Supplied records Start Marker

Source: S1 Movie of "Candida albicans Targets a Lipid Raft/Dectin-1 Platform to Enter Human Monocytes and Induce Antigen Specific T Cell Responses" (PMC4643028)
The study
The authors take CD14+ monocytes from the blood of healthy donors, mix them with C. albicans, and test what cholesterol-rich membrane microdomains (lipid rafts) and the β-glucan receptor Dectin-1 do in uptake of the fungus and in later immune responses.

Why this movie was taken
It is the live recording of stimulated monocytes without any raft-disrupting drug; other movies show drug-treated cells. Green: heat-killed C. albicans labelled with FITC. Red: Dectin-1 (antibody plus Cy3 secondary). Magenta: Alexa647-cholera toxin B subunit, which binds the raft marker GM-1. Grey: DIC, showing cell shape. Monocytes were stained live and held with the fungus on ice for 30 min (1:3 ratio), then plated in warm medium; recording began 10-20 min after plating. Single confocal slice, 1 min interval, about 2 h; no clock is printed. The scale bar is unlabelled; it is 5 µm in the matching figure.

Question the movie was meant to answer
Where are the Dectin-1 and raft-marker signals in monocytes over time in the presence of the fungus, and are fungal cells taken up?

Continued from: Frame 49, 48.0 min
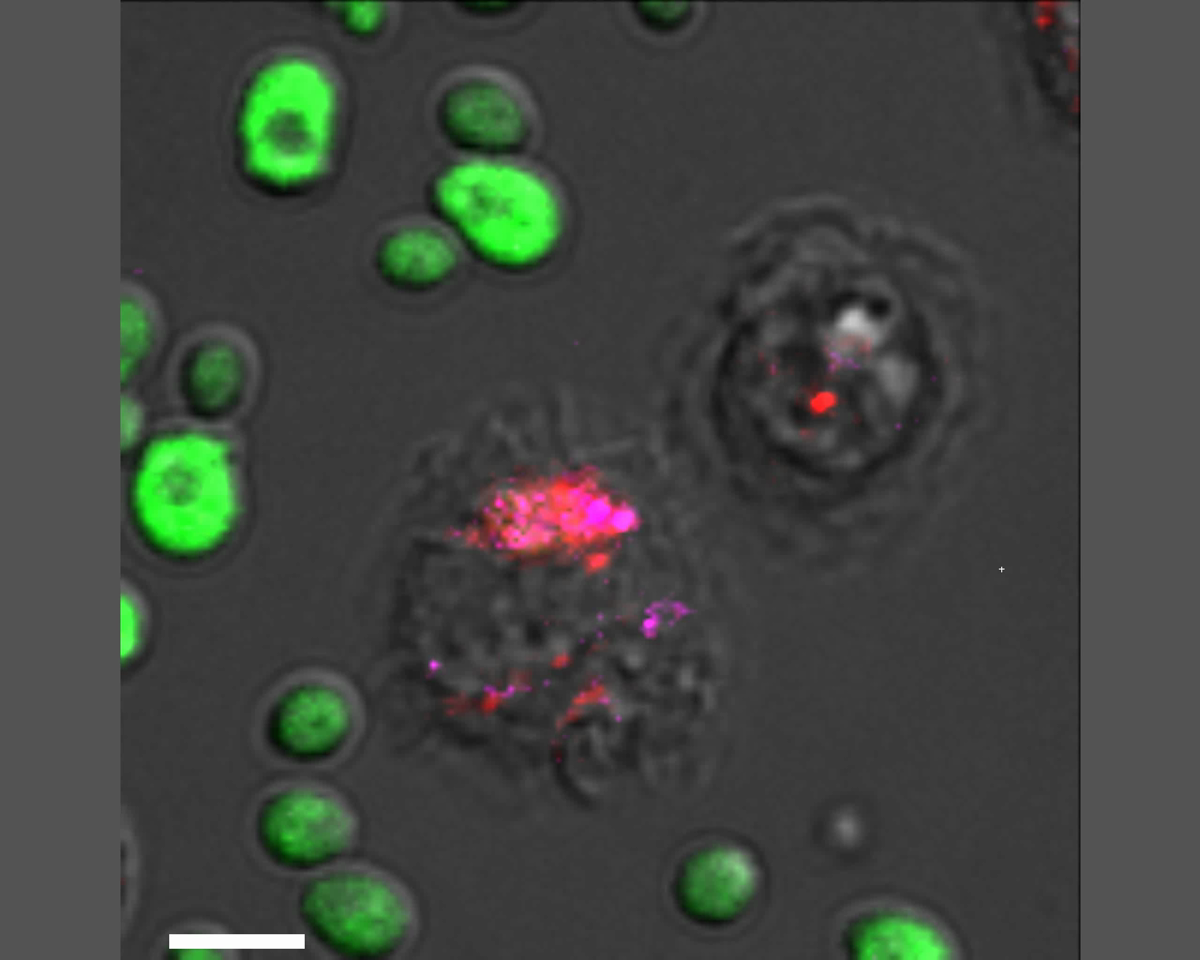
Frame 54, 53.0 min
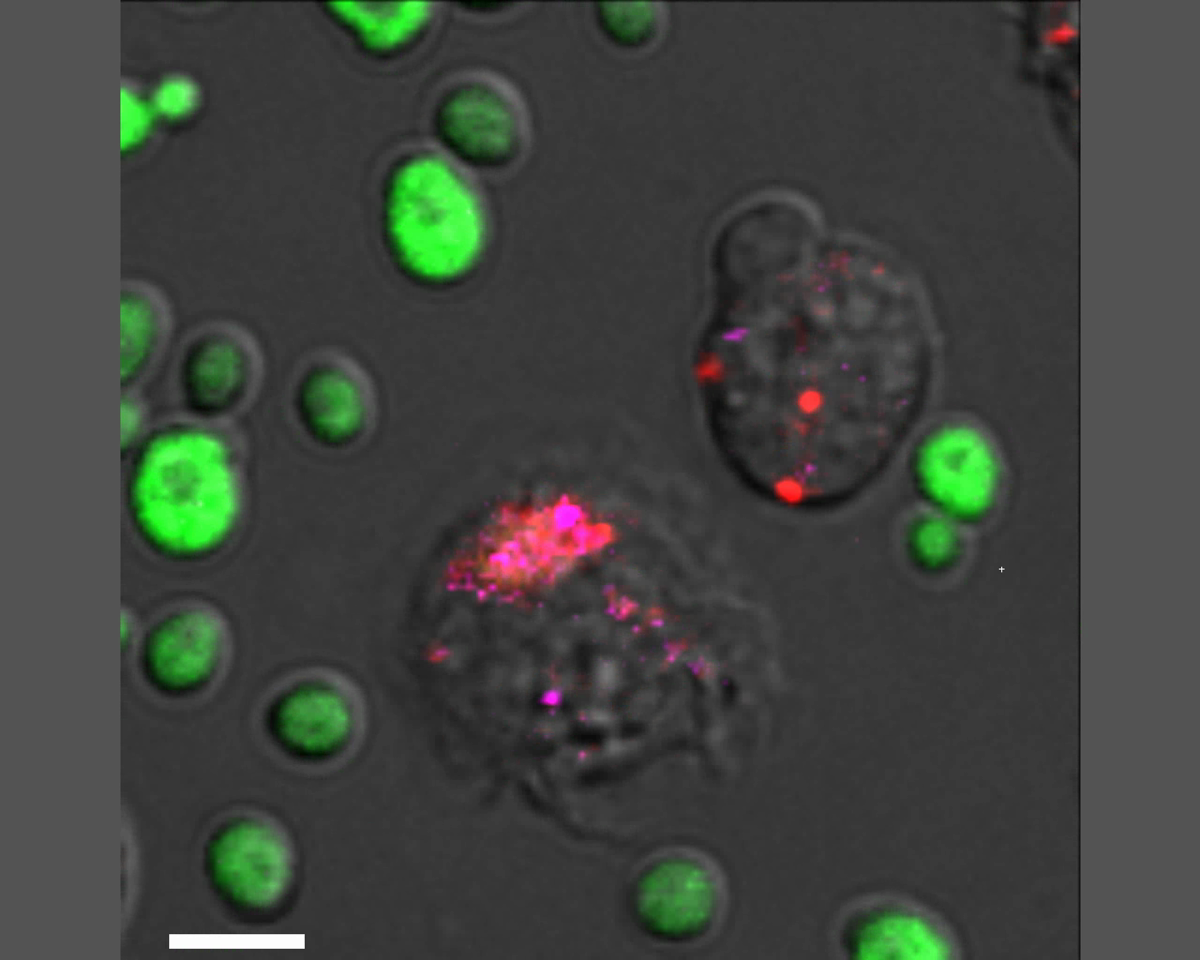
The neighbouring monocyte switches from ruffling to blebbing. It draws in its broad skirt by 50 minutes, and at 51 a smooth, round bleb stands out toward the central cell while a broader bulge forms on the far side. By 52 the first bleb has gone and another has risen from a different flank, and by 53 only this one remains, on a broader base. Probably actomyosin contraction raises internal pressure, pushing out membrane wherever it is weakly held to the cortex, and each bleb is pulled back within a minute or two. This can serve movement, but stress or early death remains possible. The blebs carry almost no Dectin-1 or GM-1, although both brighten beside the base of the first. Dectin-1 reappears at the rim, so its earlier loss was probably a shape or focus effect. A budding yeast pair now lies beside this cell, but the brightest rim patches do not face it and no uptake is visible.

The central monocyte keeps its mixed assembly, which tilts by 52–53 minutes with its GM-1 focus still toward the neighbour-facing end, again favouring whole-structure turning. It extends and withdraws a thin protrusion, then spreads a broad lamella on the far side, capturing nothing.

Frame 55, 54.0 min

Supplied records End Marker

--- Exercise details ---
Skip the pictures, then retype every line above exactly.

--- Response to this exercise ---
Source: S1 Movie of "Candida albicans Targets a Lipid Raft/Dectin-1 Platform to Enter Human Monocytes and Induce Antigen Specific T Cell Responses" (PMC4643028)
The study
The authors take CD14+ monocytes from the blood of healthy donors, mix them with C. albicans, and test what cholesterol-rich membrane microdomains (lipid rafts) and the β-glucan receptor Dectin-1 do in uptake of the fungus and in later immune responses.

Why this movie was taken
It is the live recording of stimulated monocytes without any raft-disrupting drug; other movies show drug-treated cells. Green: heat-killed C. albicans labelled with FITC. Red: Dectin-1 (antibody plus Cy3 secondary). Magenta: Alexa647-cholera toxin B subunit, which binds the raft marker GM-1. Grey: DIC, showing cell shape. Monocytes were stained live and held with the fungus on ice for 30 min (1:3 ratio), then plated in warm medium; recording began 10-20 min after plating. Single confocal slice, 1 min interval, about 2 h; no clock is printed. The scale bar is unlabelled; it is 5 µm in the matching figure.

Question the movie was meant to answer
Where are the Dectin-1 and raft-marker signals in monocytes over time in the presence of the fungus, and are fungal cells taken up?

Continued from: Frame 49, 48.0 min
Frame 54, 53.0 min
The neighbouring monocyte switches from ruffling to blebbing. It draws in its broad skirt by 50 minutes, and at 51 a smooth, round bleb stands out toward the central cell while a broader bulge forms on the far side. By 52 the first bleb has gone and another has risen from a different flank, and by 53 only this one remains, on a broader base. Probably actomyosin contraction raises internal pressure, pushing out membrane wherever it is weakly held to the cortex, and each bleb is pulled back within a minute or two. This can serve movement, but stress or early death remains possible. The blebs carry almost no Dectin-1 or GM-1, although both brighten beside the base of the first. Dectin-1 reappears at the rim, so its earlier loss was probably a shape or focus effect. A budding yeast pair now lies beside this cell, but the brightest rim patches do not face it and no uptake is visible.

The central monocyte keeps its mixed assembly, which tilts by 52–53 minutes with its GM-1 focus still toward the neighbour-facing end, again favouring whole-structure turning. It extends and withdraws a thin protrusion, then spreads a broad lamella on the far side, capturing nothing.

Frame 55, 54.0 min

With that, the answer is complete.